Bret's counter reply

Another not so edge scenario occurred to me. Often, we see two yellow lines in the middle of the road. BUT, it's also quite common to have a single striped line or, perhaps, even a single solid line.

This could be achieved even if we adhered to the lines are always on the left rule. We could just use odd UV coordinates to split a striped line in half and show half in the forward lane and half in the reverse lane. But, that adds complexity to the UV positioning.

The point is: we probably don't want to do that. The alternative would be to reserve a tile in the road texture where we break the rules and split a line in half. We would need to do that for each line type we wish to place in the middle of the road where forward and reverse lanes meet. These "half line" tiles would probably also need to be positioned so that they don't cause bleeding into other UV tiles.

An easier, albeit, less satisfying approach is to keep things the way they are and just place two lines side by side in the middle of the road when we want striped or solid lines in the middle. One line in the forward lane and one in the reverse.

Let me know if you want pictures and please share your thoughts.

TheDuckCow commented 1 year ago

Hey @bdog2112 just an FYI that I brought our email discussion over here, but the last back and forth we had was actually before our weekly team call on Sunday, so let me know if you have any updated thoughts.

Regarding a 2-way road where there's a single dotted line down the middle, I'd be ok presuming we just need to pick one side or the other to have the texture, and thus it's technically slightly offset. I suppose it's not ideal, but it would still work with the rest of material strategy. We could also pair this with a special geometry rule, to essentially make that middle edge loop be a little bit more to one side than the other to compensate to make the dotted line look more in the middle, though that too gets a little tricky.

TheDuckCow commented 1 year ago

Here is an example of what the updated road texture might look like:

road_texture

"Margins" are needed in order to prevent texture bleed. Each UV tile has a 1-pixel black line along its border in order to visualize the margins between UV tiles. The black lines are strictly for reference and should not be present in the production road texture.
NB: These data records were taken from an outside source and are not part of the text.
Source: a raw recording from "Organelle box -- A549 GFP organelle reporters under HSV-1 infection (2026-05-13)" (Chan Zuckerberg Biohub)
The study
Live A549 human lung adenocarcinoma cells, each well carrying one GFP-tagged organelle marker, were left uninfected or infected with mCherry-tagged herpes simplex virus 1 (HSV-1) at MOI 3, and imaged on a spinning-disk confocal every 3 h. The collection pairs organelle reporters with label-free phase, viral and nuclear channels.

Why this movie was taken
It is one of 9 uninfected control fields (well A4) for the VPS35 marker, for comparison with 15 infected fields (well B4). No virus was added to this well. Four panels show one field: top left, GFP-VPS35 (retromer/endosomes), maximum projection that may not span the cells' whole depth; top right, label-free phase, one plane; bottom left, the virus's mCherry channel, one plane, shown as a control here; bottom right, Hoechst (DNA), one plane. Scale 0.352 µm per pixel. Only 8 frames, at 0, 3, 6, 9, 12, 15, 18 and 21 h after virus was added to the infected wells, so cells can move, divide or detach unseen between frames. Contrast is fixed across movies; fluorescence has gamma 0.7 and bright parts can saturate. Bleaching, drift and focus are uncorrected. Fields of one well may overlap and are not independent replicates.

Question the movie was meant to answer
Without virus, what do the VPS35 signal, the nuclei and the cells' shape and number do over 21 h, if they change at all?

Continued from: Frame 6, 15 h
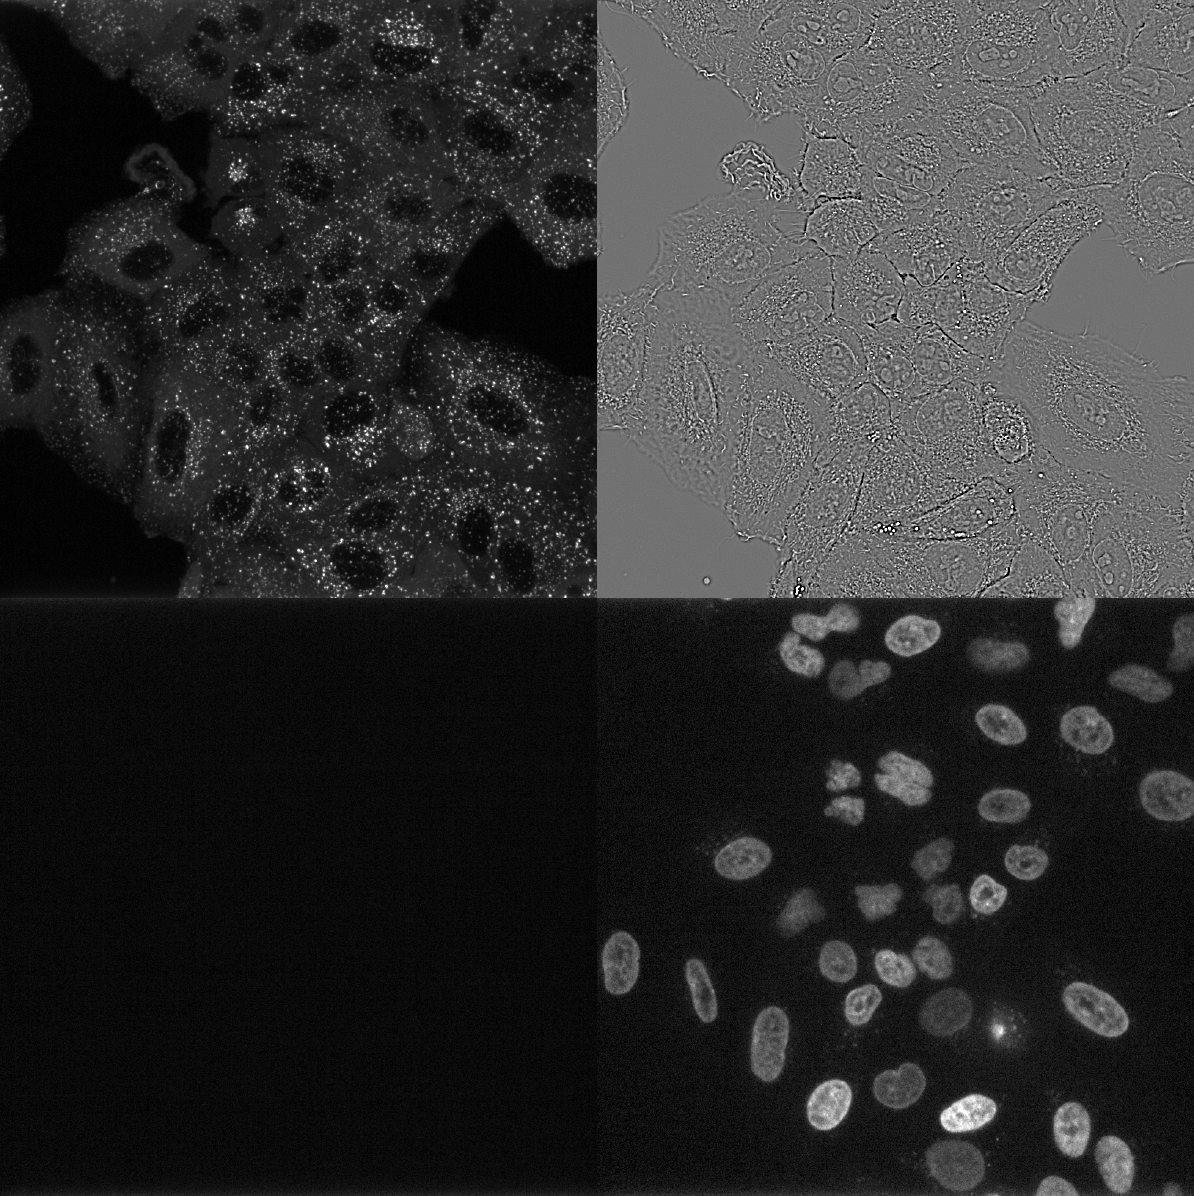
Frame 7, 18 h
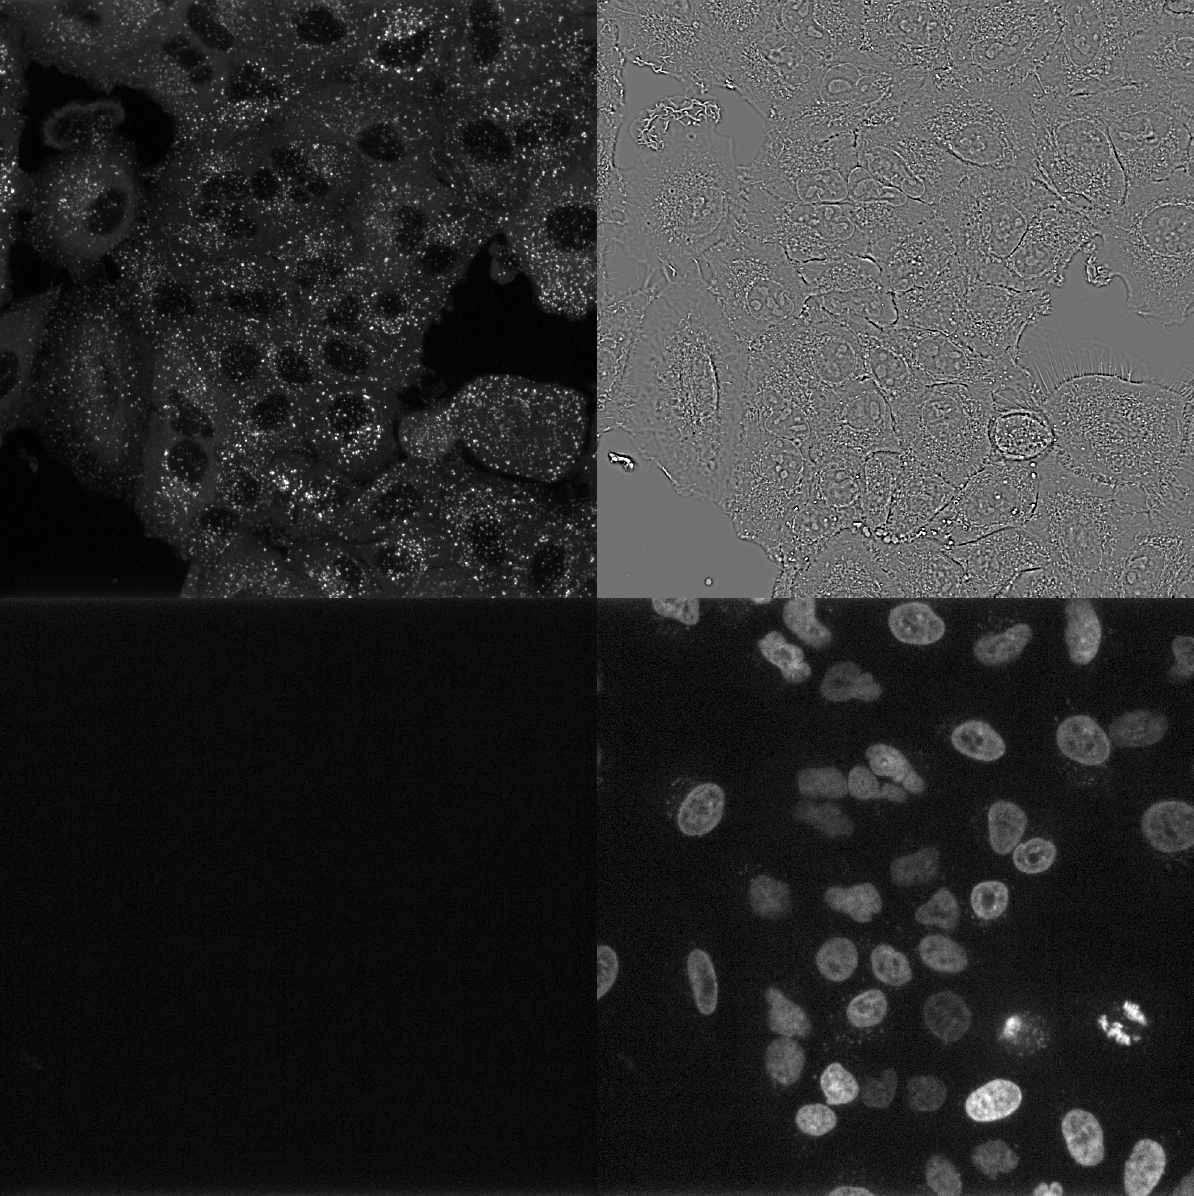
The epithelium is dividing actively. The large spread cell at right has entered mitosis: its oval nucleus is now bright chromosome clumps, and its lamella has retracted, leaving retraction fibres across the bare substrate. This is probably prometaphase, though the scattered clumps could be a misaligned or multipolar division. Discrete VPS35 puncta still fill the cell, so the diffuse pattern at 3 h is not obligatory in mitosis.

Two interphase nuclei toward the lower left have each become a close pair, most likely by division. The kidney-shaped nucleus beside them has probably divided too, as has the large dim nucleus at the lower edge, now two smaller ones. The crumpled daughters of 15 h have enlarged and smoothed, and their tight VPS35 clusters have dispersed within 3 h. The daughters of the 0 h metaphase cell, by contrast, still keep theirs, so how long endosomes stay gathered differs between cells.

The deeply cleft body is now separate, lobed nuclei with an apparent cell border between them, so failed cytokinesis is unlikely. The wrinkled fold has moved with its cell, still at its leading edge, which favours a folded lamella.

The granular cell persists, rounded, with a bright chromatin body and diffuse VPS35; mCherry remains empty.

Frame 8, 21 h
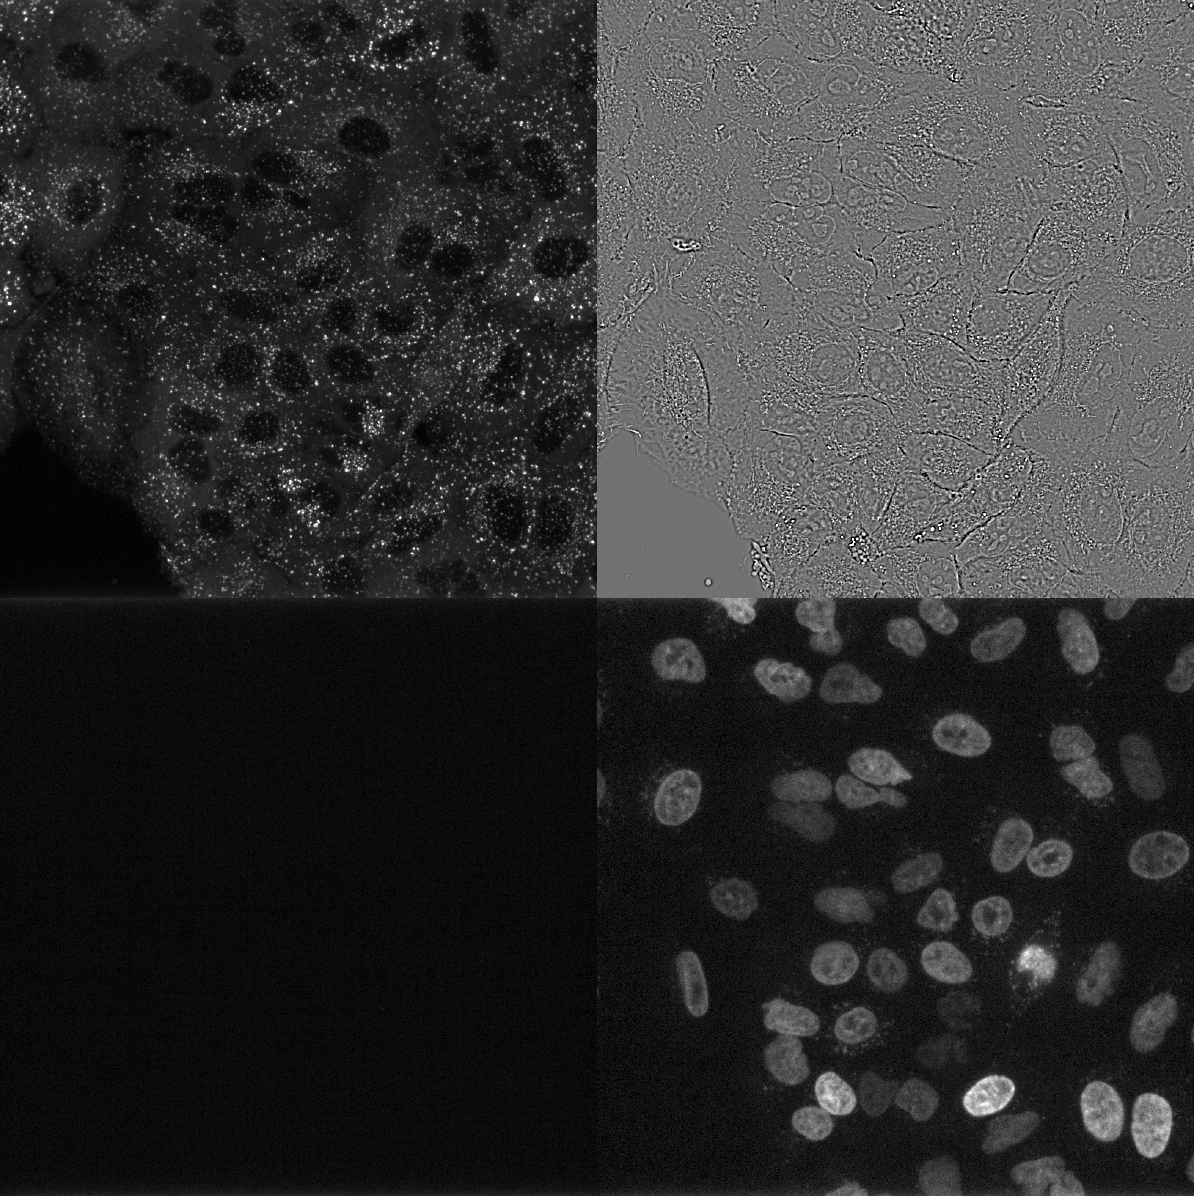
The epithelium has closed most of its remaining gaps by dividing and respreading. The large mitotic cell at right has produced two well-separated interphase nuclei in flattened cells that, with their neighbours, cover the formerly bare substrate; this argues against a failed or grossly multipolar division. Three other large nuclei (top, upper right and lower centre) have been replaced by smaller pairs, most likely by mitosis. The dim lower-centre daughters each have a tight VPS35 cluster beside them, but their mother had a dense cluster in every earlier frame, so this may be a trait the daughters inherit rather than a sign of recent division. The upper-right pair lacks obvious clusters.

The granular cell now appears stretched into a granular spindle whose lower tail reaches its former position, with a larger, still bright nucleus, Hoechst specks around it and discrete VPS35 puncta. It is most likely the same cell, which makes pyknosis and death improbable; stress with reversible rounding fits better.

The wrinkled lamella is gone as the upper-left gap sealed, so its cell has probably flattened it out. Over 21 h, growth and shape changed, while VPS35 kept its mixed punctate and cytosolic pattern, about a fifth dimmer per covered area than at 0 h; mCherry stayed empty.

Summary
Uninfected A549 cells grow as an epithelium, dividing and spreading into free space while retromer stays distributed between endosomes and cytosol. At 0 h, separate islands held about 28 nuclei in view, including a probable metaphase. Probable mitoses followed at 3, 12, 15, 18 and 21 h, often seen only as one large nucleus replaced by two small ones. Cells rounded, condensed their chromatin, then flattened and rebuilt interphase nuclei: the mid-island mitosis of 3 h had resolved by 6 h, and that of the large right-hand cell at 18 h had resolved by 21 h. Lamellae almost sealed the lower cleft by 9 h; cell cover rose from about 61% to 95% of the field, leaving bare substrate mainly at the lower left by 21 h, with about 50 nuclei in view. GFP-VPS35 stayed in scattered puncta over cytosolic haze. Local variations were a finer, more diffuse pattern in one mitotic cell (3 h), a perinuclear bias in a spread cell (6 h), and tight juxtanuclear clusters, lasting under 3 h in one daughter pair but from 3 to 21 h in another, and present throughout in some interphase cells.

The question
Largely answered for this field. Without virus, nuclear number nearly doubled (0 versus 21 h, rough counts), through division plus an unknown contribution from migration. Cells became more crowded and closed their gaps; most nuclei stayed smooth ovals, with small, lobed or crumpled forms often following division. VPS35 kept its punctate and cytosolic pattern in every frame, with no change in apparent punctum size and about 8% fewer puncta per cell-covered area. Its mean signal per covered area fell gradually by about 20%, and equally in a second field of the same well; bleaching, focus or projection could cause this, so steady abundance is unproven. mCherry stayed empty throughout. Three-hour gaps limit fate calls, and fields of one well are not independent replicates.

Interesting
1. Juxtanuclear VPS35 clustering looks partly like a cell-specific trait. The 0 h metaphase cell's daughters were clustered from 3 to 21 h; a lower-centre cell was clustered from 0 to 18 h and so were its daughters at 21 h; yet the 15 h pair lost its clusters by 18 h and other daughters never showed them. Inherited microtubule or endosome organization could combine with brief centrosomal gathering after cytokinesis. Moderately sure. Test with 5-min imaging over two generations, a centrosome marker, and dynein inhibition.

2. Several nuclei were lobed or crumpled: daughters at 15 h smoothed by 18 h, while one daughter of the 0 h metaphase cell stayed lobed from 3 to 18 h beside a smoother sister. The first suggests normal nuclear re-expansion, the second a segregation or lamina defect. Sure of the shapes, unsure of cause. Test with H2B and lamin reporters in z-stacks.

3. A granular cell compacted from 9 to 18 h with a small bright chromatin body, then a granular spindle-shaped cell, its tail at the same spot, stood there at 21 h with a larger nucleus and the same Hoechst specks. Reversible rounding under stress fits best; replacement by another cell is less likely but not excluded. Moderate to low confidence. Test with faster tracking and caspase and membrane-integrity dyes; DNA and lysosome markers would identify the specks, and a mycoplasma test is sensible.

Note that the solid white line is shown twice. Once with a black/gray gradient and once with a solid gray background. This is required. However, we could do away with one of the two solid yellow lines since we only need one. That could free up space for another pattern. There are also two solid gray lanes on the right. We only need one. Hence, that leaves room for another pattern, there, if needed.

The striped yellow lines were originally white and painting them yellow was just an idea. We can do away with the pattern in that lane, altogether, if striped yellow lines aren't needed. Then, use that texture space for something else.

Since we have two or three lanes whose current textures aren't needed, we could potentially use two of those lanes to create textures with split striped white lines. One lane in the forward direction and one in the reverse direction.

Split white lines could be used in the center divider of a segment in place of double yellow lines since this is quite common on two lane roads. We wouldn't have to worry about texture bleed because the stripe in the forward lane tile would be touching the stripe in the reverse lane tile. Even if we didn't use the textures, they would be good to have as placeholders.

At present, split white lines have been clearly defined as out of scope. But, if you change your mind, then feel free to put 'em in the road texture!

TheDuckCow commented 1 year ago

Bret has been using this locally modified texture, I'll be reflecting this update into the repo's template soon.